Hey, Dr. John. How are you?
Partying. What are you up to?
I am sitting in my office wondering if you can help me
with something.
I'm not partying.
We can help each other. Let's do this.
Alright, so what's up?
Sounds good.
So I have the awesome privilege of running a
crisis pregnancy center in a rural town.
Oh, good for you.
Can I celebrate you?
Thank you.
Yeah, thank you.
It takes a lot of us, not just me.
I know, but you don't make enough money for what you're doing.

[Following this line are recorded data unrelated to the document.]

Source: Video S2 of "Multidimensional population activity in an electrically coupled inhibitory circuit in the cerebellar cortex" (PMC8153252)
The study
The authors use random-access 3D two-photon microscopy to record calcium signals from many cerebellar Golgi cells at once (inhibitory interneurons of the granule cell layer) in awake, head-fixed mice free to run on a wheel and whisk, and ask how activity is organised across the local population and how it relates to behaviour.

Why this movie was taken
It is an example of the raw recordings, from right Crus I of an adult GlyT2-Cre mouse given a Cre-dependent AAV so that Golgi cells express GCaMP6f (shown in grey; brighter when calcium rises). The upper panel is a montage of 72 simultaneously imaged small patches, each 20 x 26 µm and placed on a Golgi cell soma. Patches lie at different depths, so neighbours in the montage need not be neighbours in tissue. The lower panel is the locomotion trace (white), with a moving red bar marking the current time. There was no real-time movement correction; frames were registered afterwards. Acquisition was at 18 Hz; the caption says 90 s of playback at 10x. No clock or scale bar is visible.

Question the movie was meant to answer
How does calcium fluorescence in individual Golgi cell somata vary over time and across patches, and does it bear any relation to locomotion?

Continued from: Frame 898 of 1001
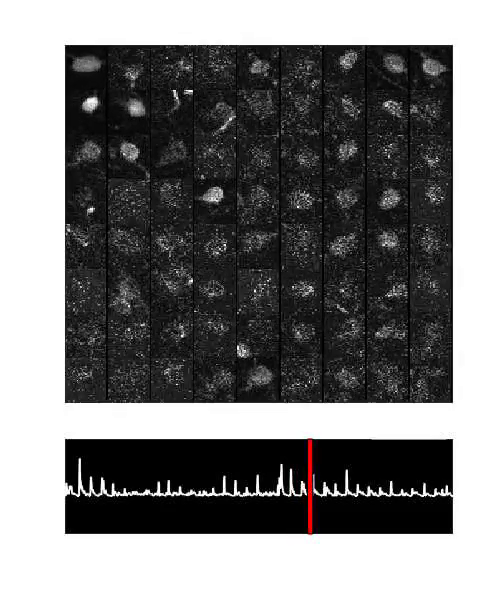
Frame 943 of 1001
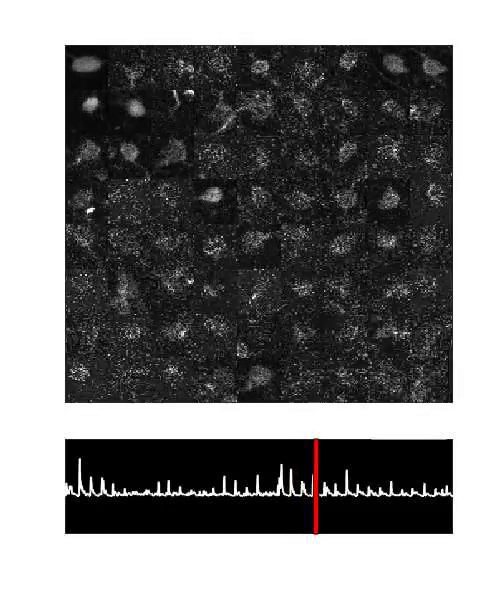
Golgi cells remain in the low state, and an abrupt further dimming near frame 923 is probably not a calcium change. Until frame 921 the population drifts gently down, which fits weak excitatory drive and clearance of the last surge. Then, within about four frames, the well-filled cells that usually resist the shared falls, the soma with the trailing neurite, the teardrop-shaped one and the compact ones, each lose a tenth to a quarter of their signal, and the small soma above the round bottom-row one loses about the same and fades further by frame 941. So rapid a loss in cells that normally change slowly, with little sideways shift, suggests a change of depth or another break in the recording, although it falls off the 86-frame rhythm of earlier steps. The triangular soma hardly changes because it is already near its floor.

The cursor passes over a moderate locomotion peak near frame 917 without any population surge, so wheel movement is not followed at once by recruitment. By frame 943 the triangular soma and several faint cells brighten slightly, but the patch gaps close then, so this may be tissue movement or the start of a late rise.

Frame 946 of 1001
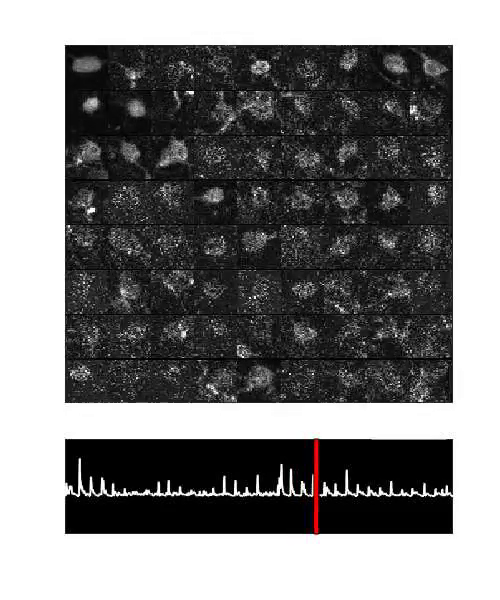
Most Golgi cells show a fresh calcium rise, supporting the earlier suggestion that frame 943 was the start of a late one. The triangular soma is nearly twice as bright by frame 945 as at frame 943, and the soma near the bottom of the montage and most formerly faint cells become clearer with it. Renewed mossy fibre or parallel fibre excitation probably raised their firing. The soma with the trailing neurite and the two compact bright ones also gain, but only slightly, so drive or sensitivity remains uneven, as in the earlier surges.

Patch gaps change and neurites shift at the same step, and the tissue between somata brightens as well, so focus may exaggerate the faint cells' gains. It less easily explains the triangular soma, which rises far more than its surroundings within a preserved outline.

The cursor lies just past the moderate locomotion peak, some 26 frames after its centre. Any link to movement would therefore be delayed, by about 1.4 s if each frame is one 18 Hz acquisition.

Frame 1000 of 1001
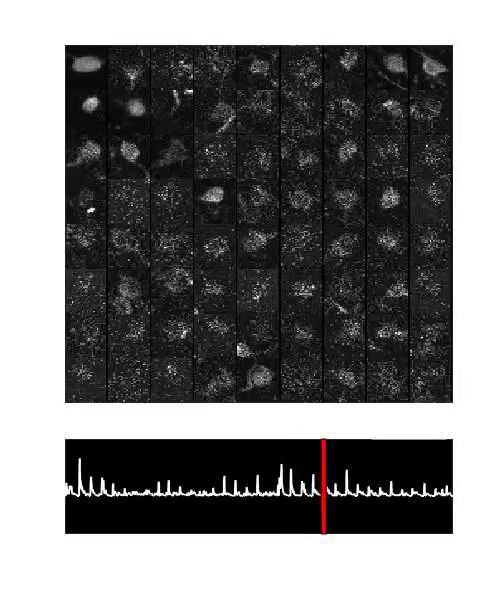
The Golgi cell population lets its late rise decay, and no new surge follows. The triangular soma is still raised at frame 955, then fades to dim by frame 973 and stays low. The soma near the bottom of the montage and most faint cells lose signal over the same stretch, while the round soma in the bottom row, which rises later than the triangular one, declines more slowly. Firing has probably slowed as excitation waned, letting calcium clear. The triangular cell's decline takes about as many frames as after earlier surges, which suggests that similar clearance sets its pace.

The teardrop-shaped soma flickers up near frames 961 and 991, but by no more than its usual variation, so it shows no clear activation of its own. The compact cells rise a little until about frame 960 and then drift down. The small soma at the edge of its patch is visible throughout, so its disappearance near frame 941 was temporary; it returned with the others.

Patch gaps change after frame 946 but then hold, so later changes in well-outlined cells are probably real. The cursor sits in a low stretch and reaches a small locomotion peak only at the end, without a surge. Across the movie, shared rises with uneven and staggered participation dominate, and wheel movement sometimes accompanies them without reliably predicting them.

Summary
Golgi cells inhibit granule cells with GABA; their own drive comes from mossy and parallel fibres, and gap junctions couple neighbours. Here GCaMP6f shows most somata sharing repeated calcium rises, which probably reflect common excitation, while each cell takes part to a different degree. Frame 1 is already in a raised state.

Shared rises follow near frames 15, 37, 47 and 189 to 197. Large surges come at 323 to 347, 499 to 550, 593 to 605 and 625 to 643, and others at 683, 755, 850 to 861 and 945. In each, about 40 to 65 of 72 patches gain against their surroundings. Between them the population sinks to lows, as at 835. The large triangular soma swings most. The teardrop-shaped soma and two compact bright ones rise less and some frames later, as at 345 and 511.

Several shared falls are too abrupt for calcium clearance and touch even steady cells. They recur about every 86 frames (near 41, 127, 213, 299, 473, 559, 645, 731), so they probably mark breaks between recording segments. The frame interval is uncertain; 18 Hz per frame would give the triangular soma decays of about 0.6 to 0.8 s, plausible for GCaMP6f.

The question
The movie answers partly. Somatic calcium varies clearly within cells, and most patches rise together, but with unequal size and timing. Clear opposition between cells is not established.

The relation to locomotion is weak and inconsistent. Surges near 323, 499, 679, 753, 847 and 943 begin at or within some 26 frames after a wheel-movement peak. However, those near 15, 47, 189 and 593 come in low stretches, and the peak near 237 brings no rise. Population signal and wheel trace correlate best (about 0.28) with calcium some 20 frames later, only just beyond what shuffled timing gives. Whisking is not shown. Patch gaps often close during surges, so brain movement accompanies them; it and the recording breaks affect faint cells most. Shared rises also dominate the authors' other Golgi cell montage movie, without such abrupt falls.

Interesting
1. The teardrop-shaped and compact somata lag the triangular one by roughly 6 frames and change less (325 to 345, 499 to 511). They could receive later or longer input, clear calcium more slowly, hold more sensor, or be another GlyT2-positive type such as Lugaro cells. Moderately sure of the lag, unsure of the cause. Test with motion-corrected, segment-by-segment correlations, then subtype staining or paired recordings.

2. Wheel-movement peaks recur roughly every 86 frames, the same spacing as the abrupt falls, and usually lie 10 to 30 frames after one. The recording may be made of repeated trials in which something at a fixed time, perhaps a stimulus, makes the mouse move. Fairly sure of the spacing, unsure of the stimulus. Test by aligning calcium, whisking and stimulus logs, with shuffled controls.

3. The triangular soma stays high longest after frame 501 and swings more than its neighbours. It may receive stronger drive, fire more, or express the sensor differently; its flat top from 501 to 525 is partly the display limit. Fairly sure of the large swings, unsure of the cause. Test with unclipped, baseline-normalised traces, a structural red marker and targeted electrical recording.

It says crisis pregnancy on your business card,
but you do way, way more than that.
And you do that way, way for more people
than just those scared, terrified, soon-to-be moms who show up at your front door.
Thank you.
Thank you.
Thank you.
It's an awesome privilege.
You're such a gift, man.
You're on the express.
I'm grateful for you.
Thank you.
All right.
So how can I help?
Thank you.
Okay.
So obviously, in your case as well, over the time that we have with individuals, we're not going to be able to make a difference in each of their lives because they each have a choice.
But I do want to focus on making a choice for some that are looking at, depending on the government, for a lifetime of assistance instead of just for a season.
Again, very rural area. a lot of Section 8 housing,
like the majority of the town is Section 8 housing, government assistance, free school lunches,
and it's generationally just accepted that that's how they have to live. And we have
financial classes in place beyond just our parenting and pregnancy classes, that we want to
incorporate some sort of different tactic or some sort of additional tactic that I can speak into
their lives that, hey, you are worth so much more than just living this one check from the government
every month and beyond. You are worth going to school if that is something that you want to seek out.
How can I get them to listen to me when generationally it's been accepted?
It's even encouraged, Dr. John, in our area to have children to continue this cycle.
And again, I'm not going to reach everybody, and that's okay.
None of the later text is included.